-- Data records follows --

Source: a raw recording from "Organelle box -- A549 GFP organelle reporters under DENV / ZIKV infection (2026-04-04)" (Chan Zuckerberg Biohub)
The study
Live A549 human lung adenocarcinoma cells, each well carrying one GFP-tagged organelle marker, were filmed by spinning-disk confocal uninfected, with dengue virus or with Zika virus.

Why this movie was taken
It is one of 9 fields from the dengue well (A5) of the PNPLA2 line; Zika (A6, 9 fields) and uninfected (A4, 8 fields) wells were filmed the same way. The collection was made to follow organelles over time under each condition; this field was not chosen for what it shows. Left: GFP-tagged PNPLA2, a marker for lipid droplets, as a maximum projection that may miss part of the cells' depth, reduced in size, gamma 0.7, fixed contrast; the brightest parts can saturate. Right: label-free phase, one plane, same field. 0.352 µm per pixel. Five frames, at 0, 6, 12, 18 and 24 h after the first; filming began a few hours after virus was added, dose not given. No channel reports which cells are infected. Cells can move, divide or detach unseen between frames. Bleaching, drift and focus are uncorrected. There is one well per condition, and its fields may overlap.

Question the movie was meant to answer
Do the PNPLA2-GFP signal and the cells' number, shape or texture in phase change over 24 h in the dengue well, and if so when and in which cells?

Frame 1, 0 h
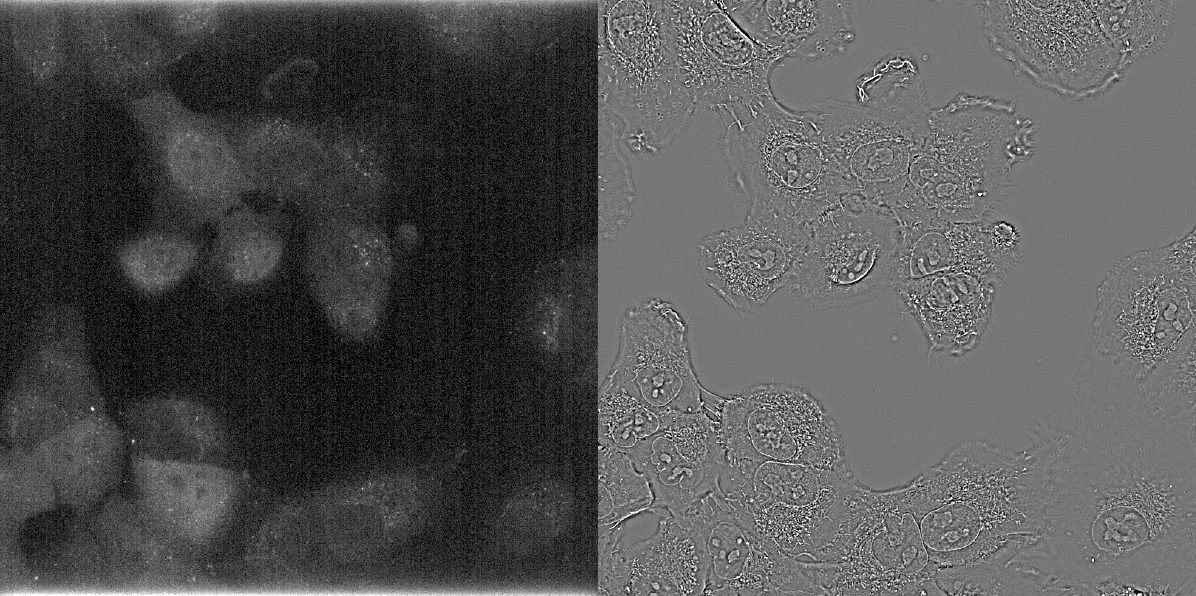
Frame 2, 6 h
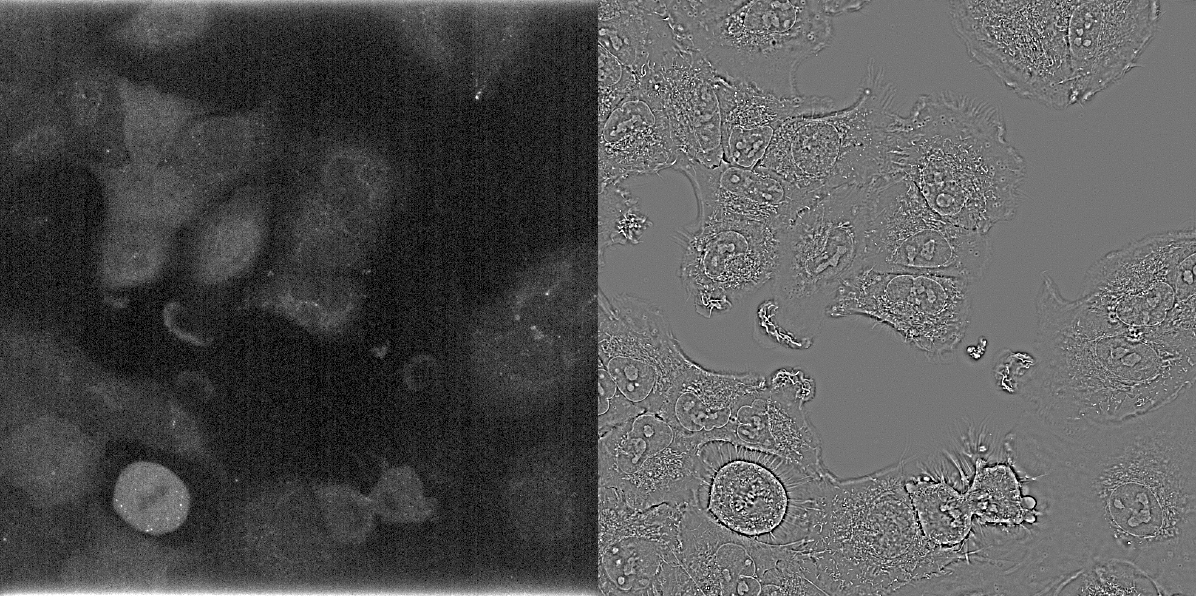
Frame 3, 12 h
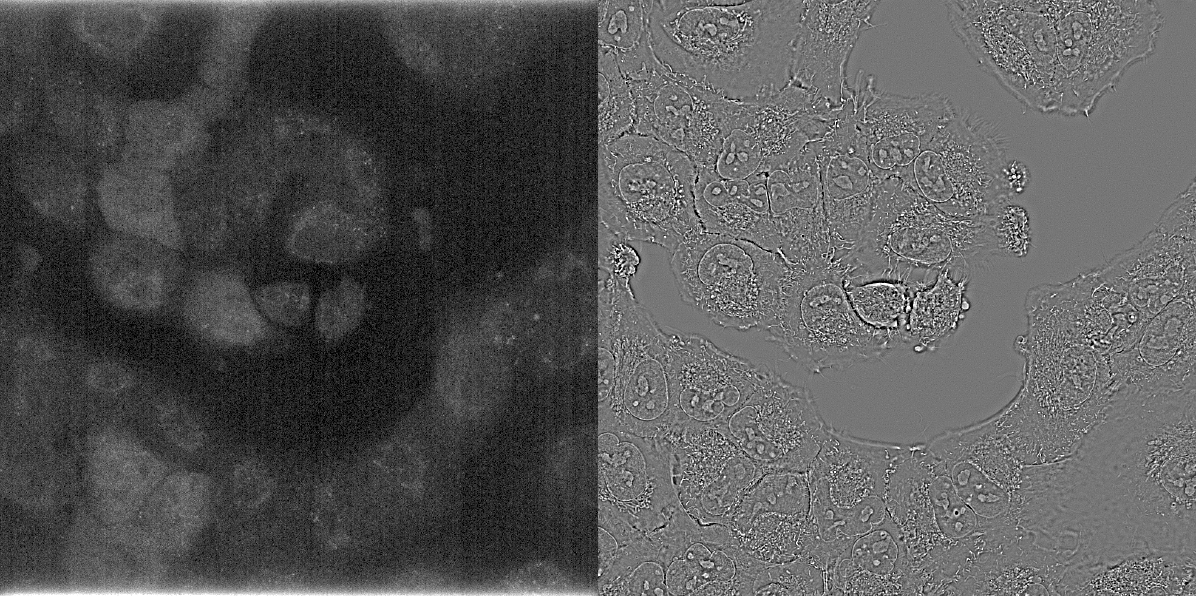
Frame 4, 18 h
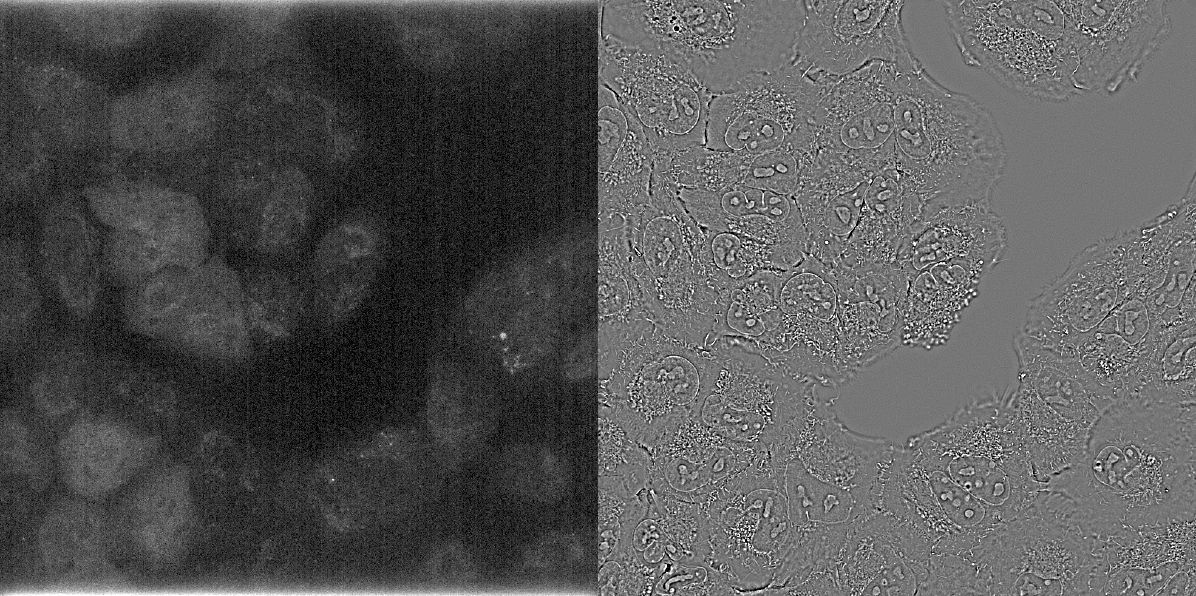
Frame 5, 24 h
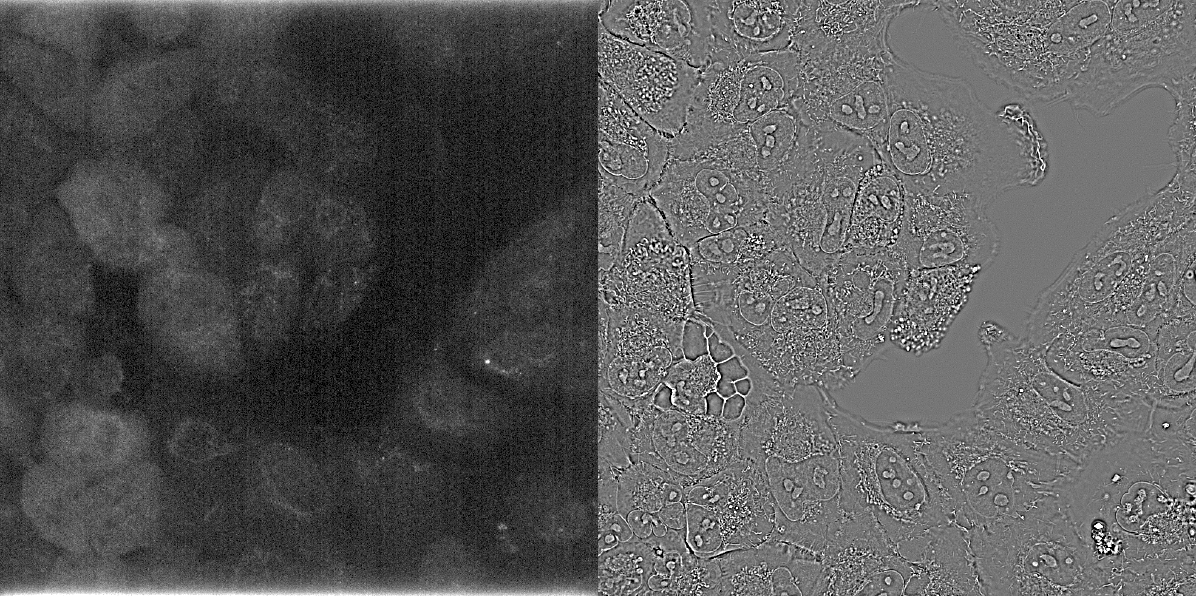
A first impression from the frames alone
A small cell body ringed by foam-like clear compartments that exclude the lipase. Seen: at 24 h, but not at 18 h, thin-walled polygonal compartments about 5-13 µm across pack around a body only about 10 µm wide. Lipase haze fills the body and falls almost to open-ground level in the compartments. Inference: these are either vacuoles spanning nearly the full cell depth (swollen ER, macropinosomes or endosomes) or spaces between tethers left by a contracting cell. The lipase exclusion makes large lipid droplets unlikely, because PNPLA2 would be expected on their rims. The notes report similar foamy cells in other infected fields and in neither uninfected field compared. Massive vacuolation is known for Zika but is less expected for dengue.

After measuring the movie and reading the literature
Foam-like clear compartments beside one dengue-well cell
One cell in a dengue-treated lung cell culture was flanked at 24 h, but not at 18 h, by a foam of large clear compartments with little lipase label; the one Zika field opened had a similar cell and three uninfected fields had none, too few to say that virus causes it.

What is missing comes first: nothing here shows whether this cell is infected, whether the compartments lie inside it, or what membrane bounds them. Those tests need antigen staining, depth and dyes, and cannot be run on these files.

What is seen is one cell in one frame. At 24 h, between the upper island and the lower sheet, a body with nucleoli and granular cytoplasm is flanked by about eight or nine smooth compartments, none present at 18 h. Those cleanly segmented are 6-12 µm across and convex. The body is about 14 x 20 µm, larger than first described. Lipase signal is 61 in the body and 31-40 in five of five cleaner compartments; open ground is 28-34 and thin cytoplasm 39-40. One of the five therefore equals thin cytoplasm, and three lower/left compartments read 43-54, perhaps from bright neighbours. Phase texture inside resembles thin cytoplasm more than open ground. Exclusion is clear only relative to the body.

Shared walls, outward bulges and a darker inner wall edge favour fluid under pressure, so I put vacuoles in a stressed or dying cell at about 55%. Medium-filled pockets between retracting cells (25%) and packed blisters (17%) remain open; a striped gap opened beside the foam. Retraction elsewhere in this movie leaves straight fibres and concave edges instead. Giant lipid droplets are unlikely. Maximum projection cannot make the single-plane phase network, though six-hour sampling hides its onset.

The one Zika field opened has a similar cell at 24 h; a second dengue field has only a doubtful one; three uninfected fields have none. That is 2 of 3 infected fields against 0 of 3, p = 0.2, or 1 of 2 against 0 of 3 without the field chosen for its foam. One well per condition makes it weaker still. A strict search agreed, but its cut-off was post hoc; one step looser, uninfected fields gave three false hits against two in the main foam. Other detectors failed.

The nearest opened paper reports Zika vacuolization in myoblasts; reviews and neural-progenitor work agree. Dengue exposure vacuolates blood mononuclear cells, and a drug vacuolates A549 cells without virus (abstract). No paper for this dataset was found. What remains new is small: one foam-like A549 cell in a dengue well, cause unknown. Blind counts over all 26 fields with antigen staining would settle whether it matters.

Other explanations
1) Medium-filled pockets between a contracting cell and its neighbours, divided by tethers or sheets (about 25%). For: a striped gap opened beside the foam; GFP in compartments is near gap level (33.9). Against: retraction seen elsewhere in this movie gives straight fibres and concave edges; compartment phase texture (SD 12.8-31.3) exceeds open ground (6.1). Not excluded.
2) Packed plasma-membrane blebs or blisters of a dying cell (about 17%). For: peripheral, bulging, fast. Against: body keeps GFP and granules. Not separable from vacuoles here.
3) Giant lipid droplets (about 2%). Against: no PNPLA2 rim, dark rather than bright inside the wall. The tag is not shown to label every droplet.
4) Imaging, projection or reconstruction artefact (about 1%). Against: local, sharp in phase, matching GFP shadow, second example in another well.

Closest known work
Nearest opened: PMC7508361 (passages read): Zika in human myoblasts, strong vacuolization with a paraptosis-like effect by EM at 48 h. Same: large-scale vacuolation in a flavivirus culture. Differs: Zika, other cell, EM, infection shown.
PMC8121593 (passages read): dengue exposure of whole blood; vacuolated mononuclear cells 82.5% vs 24.1% mock at 24 h, tied to TNF-alpha in the abstract. Same virus; other cell, Giemsa stain.
PMC6971992 (passages read): review; Zika makes extensive ER-derived vacuoles with paraptosis-like death.
PMC9555206 (passages read): Zika in neural progenitors, more vacuoles at 72 h.
PMC5470047, Monel et al. 2017: could not be opened; known only through the above.
PMC9267113 (abstract only): drug-induced macropinosome vacuolation in A549 without virus.
PMC9640912 (word search only): no match for vacuoles, swelling, A549 or cell death.
Left as new: one live-imaged A549 cell in a dengue well with foam-like peripheral compartments low in tagged PNPLA2, infection untested.

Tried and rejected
Two threshold detectors found one or none of the visible compartments; their negatives were discarded. The first ray-cast version found only the Zika foam and missed the main one. Looser settings filled with nuclei, fibres and granules. At 14 rays, infected fields had 97-163 hits at 24 h against 26-41 in uninfected ones; these are mostly not compartments as far as inspected, so they were not used as evidence. The strict version is used with its post hoc cut-off and low sensitivity stated. Open-edge phase control failed. Junction angles, contour curvature and total cell numbers were not measured. I dropped the earlier claims that exclusion holds in all compartments and that the virus link is suggested by the counts.

-- Data records concluded --

Each line of the records is to be reproduced exactly, and each picture dropped.

Source: a raw recording from "Organelle box -- A549 GFP organelle reporters under DENV / ZIKV infection (2026-04-04)" (Chan Zuckerberg Biohub)
The study
Live A549 human lung adenocarcinoma cells, each well carrying one GFP-tagged organelle marker, were filmed by spinning-disk confocal uninfected, with dengue virus or with Zika virus.

Why this movie was taken
It is one of 9 fields from the dengue well (A5) of the PNPLA2 line; Zika (A6, 9 fields) and uninfected (A4, 8 fields) wells were filmed the same way. The collection was made to follow organelles over time under each condition; this field was not chosen for what it shows. Left: GFP-tagged PNPLA2, a marker for lipid droplets, as a maximum projection that may miss part of the cells' depth, reduced in size, gamma 0.7, fixed contrast; the brightest parts can saturate. Right: label-free phase, one plane, same field. 0.352 µm per pixel. Five frames, at 0, 6, 12, 18 and 24 h after the first; filming began a few hours after virus was added, dose not given. No channel reports which cells are infected. Cells can move, divide or detach unseen between frames. Bleaching, drift and focus are uncorrected. There is one well per condition, and its fields may overlap.

Question the movie was meant to answer
Do the PNPLA2-GFP signal and the cells' number, shape or texture in phase change over 24 h in the dengue well, and if so when and in which cells?

Frame 1, 0 h
Frame 2, 6 h
Frame 3, 12 h
Frame 4, 18 h
Frame 5, 24 h
A first impression from the frames alone
A small cell body ringed by foam-like clear compartments that exclude the lipase. Seen: at 24 h, but not at 18 h, thin-walled polygonal compartments about 5-13 µm across pack around a body only about 10 µm wide. Lipase haze fills the body and falls almost to open-ground level in the compartments. Inference: these are either vacuoles spanning nearly the full cell depth (swollen ER, macropinosomes or endosomes) or spaces between tethers left by a contracting cell. The lipase exclusion makes large lipid droplets unlikely, because PNPLA2 would be expected on their rims. The notes report similar foamy cells in other infected fields and in neither uninfected field compared. Massive vacuolation is known for Zika but is less expected for dengue.

After measuring the movie and reading the literature
Foam-like clear compartments beside one dengue-well cell
One cell in a dengue-treated lung cell culture was flanked at 24 h, but not at 18 h, by a foam of large clear compartments with little lipase label; the one Zika field opened had a similar cell and three uninfected fields had none, too few to say that virus causes it.

What is missing comes first: nothing here shows whether this cell is infected, whether the compartments lie inside it, or what membrane bounds them. Those tests need antigen staining, depth and dyes, and cannot be run on these files.

What is seen is one cell in one frame. At 24 h, between the upper island and the lower sheet, a body with nucleoli and granular cytoplasm is flanked by about eight or nine smooth compartments, none present at 18 h. Those cleanly segmented are 6-12 µm across and convex. The body is about 14 x 20 µm, larger than first described. Lipase signal is 61 in the body and 31-40 in five of five cleaner compartments; open ground is 28-34 and thin cytoplasm 39-40. One of the five therefore equals thin cytoplasm, and three lower/left compartments read 43-54, perhaps from bright neighbours. Phase texture inside resembles thin cytoplasm more than open ground. Exclusion is clear only relative to the body.

Shared walls, outward bulges and a darker inner wall edge favour fluid under pressure, so I put vacuoles in a stressed or dying cell at about 55%. Medium-filled pockets between retracting cells (25%) and packed blisters (17%) remain open; a striped gap opened beside the foam. Retraction elsewhere in this movie leaves straight fibres and concave edges instead. Giant lipid droplets are unlikely. Maximum projection cannot make the single-plane phase network, though six-hour sampling hides its onset.

The one Zika field opened has a similar cell at 24 h; a second dengue field has only a doubtful one; three uninfected fields have none. That is 2 of 3 infected fields against 0 of 3, p = 0.2, or 1 of 2 against 0 of 3 without the field chosen for its foam. One well per condition makes it weaker still. A strict search agreed, but its cut-off was post hoc; one step looser, uninfected fields gave three false hits against two in the main foam. Other detectors failed.

The nearest opened paper reports Zika vacuolization in myoblasts; reviews and neural-progenitor work agree. Dengue exposure vacuolates blood mononuclear cells, and a drug vacuolates A549 cells without virus (abstract). No paper for this dataset was found. What remains new is small: one foam-like A549 cell in a dengue well, cause unknown. Blind counts over all 26 fields with antigen staining would settle whether it matters.

Other explanations
1) Medium-filled pockets between a contracting cell and its neighbours, divided by tethers or sheets (about 25%). For: a striped gap opened beside the foam; GFP in compartments is near gap level (33.9). Against: retraction seen elsewhere in this movie gives straight fibres and concave edges; compartment phase texture (SD 12.8-31.3) exceeds open ground (6.1). Not excluded.
2) Packed plasma-membrane blebs or blisters of a dying cell (about 17%). For: peripheral, bulging, fast. Against: body keeps GFP and granules. Not separable from vacuoles here.
3) Giant lipid droplets (about 2%). Against: no PNPLA2 rim, dark rather than bright inside the wall. The tag is not shown to label every droplet.
4) Imaging, projection or reconstruction artefact (about 1%). Against: local, sharp in phase, matching GFP shadow, second example in another well.

Closest known work
Nearest opened: PMC7508361 (passages read): Zika in human myoblasts, strong vacuolization with a paraptosis-like effect by EM at 48 h. Same: large-scale vacuolation in a flavivirus culture. Differs: Zika, other cell, EM, infection shown.
PMC8121593 (passages read): dengue exposure of whole blood; vacuolated mononuclear cells 82.5% vs 24.1% mock at 24 h, tied to TNF-alpha in the abstract. Same virus; other cell, Giemsa stain.
PMC6971992 (passages read): review; Zika makes extensive ER-derived vacuoles with paraptosis-like death.
PMC9555206 (passages read): Zika in neural progenitors, more vacuoles at 72 h.
PMC5470047, Monel et al. 2017: could not be opened; known only through the above.
PMC9267113 (abstract only): drug-induced macropinosome vacuolation in A549 without virus.
PMC9640912 (word search only): no match for vacuoles, swelling, A549 or cell death.
Left as new: one live-imaged A549 cell in a dengue well with foam-like peripheral compartments low in tagged PNPLA2, infection untested.

Tried and rejected
Two threshold detectors found one or none of the visible compartments; their negatives were discarded. The first ray-cast version found only the Zika foam and missed the main one. Looser settings filled with nuclei, fibres and granules. At 14 rays, infected fields had 97-163 hits at 24 h against 26-41 in uninfected ones; these are mostly not compartments as far as inspected, so they were not used as evidence. The strict version is used with its post hoc cut-off and low sensitivity stated. Open-edge phase control failed. Junction angles, contour curvature and total cell numbers were not measured. I dropped the earlier claims that exclusion holds in all compartments and that the virus link is suggested by the counts.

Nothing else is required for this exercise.